Owner of www.hoylesfitness.com. Personal Trainer, Father and fitness copy writer. Working hard making the world fitter and healthier!

9 thoughts on “21 Basic Tips to Improve Your Cooking”

  1. Hey Steve,

    Really a good and easy-to-follow list. Always a pleasure to read your articles! This one points out some simple advices that every kid should learn. Unfortunately neither schools (at least most of them) nor parents (at least some) teach it. So most people have to learn it on their own (which needs some personal involvement – like reading your article!).

  2. Thanks Andi!

    It really is unfortunate that many schools don’t teach real world cooking. In school I learnt to make bread, a cake and scones – they didn’t teach us the basics at all!
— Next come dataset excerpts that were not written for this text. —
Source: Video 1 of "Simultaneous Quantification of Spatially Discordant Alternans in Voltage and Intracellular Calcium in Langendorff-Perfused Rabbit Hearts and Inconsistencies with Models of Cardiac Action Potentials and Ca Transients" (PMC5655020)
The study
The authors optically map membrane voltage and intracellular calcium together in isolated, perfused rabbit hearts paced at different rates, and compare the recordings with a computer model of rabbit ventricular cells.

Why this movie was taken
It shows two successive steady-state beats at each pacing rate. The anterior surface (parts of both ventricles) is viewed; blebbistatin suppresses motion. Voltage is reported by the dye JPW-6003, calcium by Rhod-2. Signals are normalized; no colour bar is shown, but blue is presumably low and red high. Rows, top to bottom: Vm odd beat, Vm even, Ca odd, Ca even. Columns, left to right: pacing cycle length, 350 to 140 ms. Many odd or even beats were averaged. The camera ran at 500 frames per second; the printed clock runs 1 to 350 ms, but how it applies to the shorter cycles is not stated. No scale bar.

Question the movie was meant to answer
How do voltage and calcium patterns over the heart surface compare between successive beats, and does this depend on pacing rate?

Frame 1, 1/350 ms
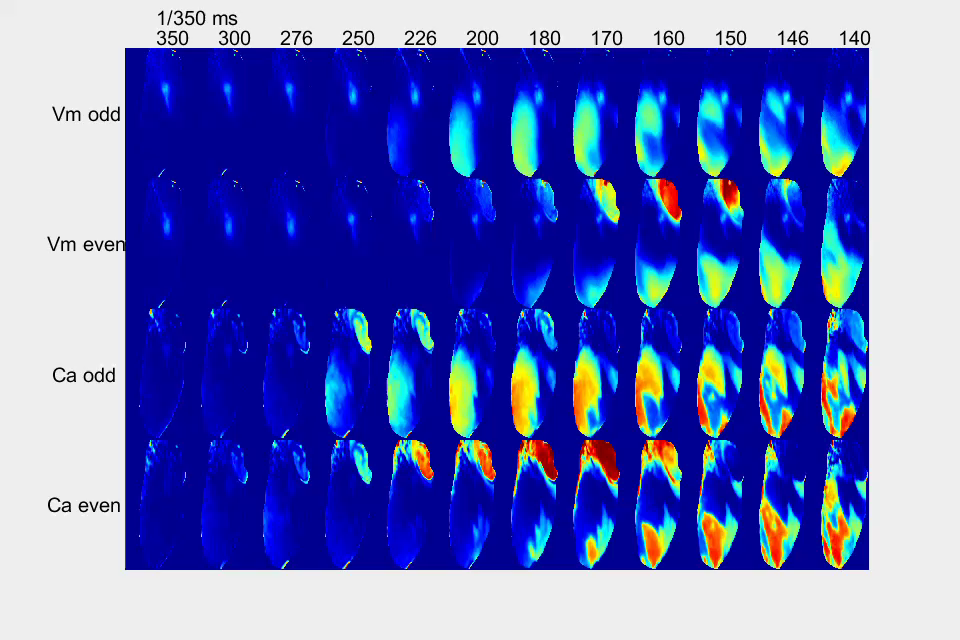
Each panel shows the front of a rabbit heart, whose ventricular myocytes are coupled by gap junctions so that one paced spot can excite the whole muscle. In each myocyte, depolarization opens L-type calcium channels, and the entering calcium triggers release from the sarcoplasmic reticulum; SERCA and sodium-calcium exchange then clear it while potassium currents repolarize the membrane. Calcium in turn shapes the action potential. Shortening the cycle tests whether both processes can recover before the next stimulus.

The beat is just starting: JPW-6003 reports a small depolarized focus toward the base, clear at the slower rates, which supports basal pacing. At 350 and 300 ms the remaining ventricle is repolarized and its calcium is low before both beats, so recovery is essentially complete. At 276 ms about a tenth of the free-wall calcium signal remains before the even beat, slightly more than before the odd one.

At shorter cycles the muscle carries over the previous beat, unequally. At 250 ms, about a quarter of the free-wall calcium signal remains before the odd beat but hardly any before the even one, while voltage is recovered; a voltage residue joins it faintly at 226 ms and strongly by 200 ms. This suggests alternans, with the preceding even beat lasting longer. From about 180 ms, the apical region also holds residue before the even beat, so regions probably alternate out of phase. The bright flap at the base is probably atrial appendage; it is already depolarized as the even beat starts at 160 and 150 ms, so some earlier excitation must have reached it.

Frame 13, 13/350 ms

    Hopefully lots of people will read the article and put some of the tips into practice!

  3. I guess it’s the same in every country…some funny baking lessons but no background information about nutrition and basic cooking skills at all. I also hope that many people read this article (I shared it again and also added your blog to the blog list at mine).
    Btw. I think it’s a pretty good idea to share quality content articles (like this one) from time to time again (if you hadn’t shared it again I probabely wouldn’t had read it).

  4. Yes, the nutrition element of cookery is lost on students, which is a shame given it is so important.

    Thank you for re-sharing the article! I have linked to your blog in my links section.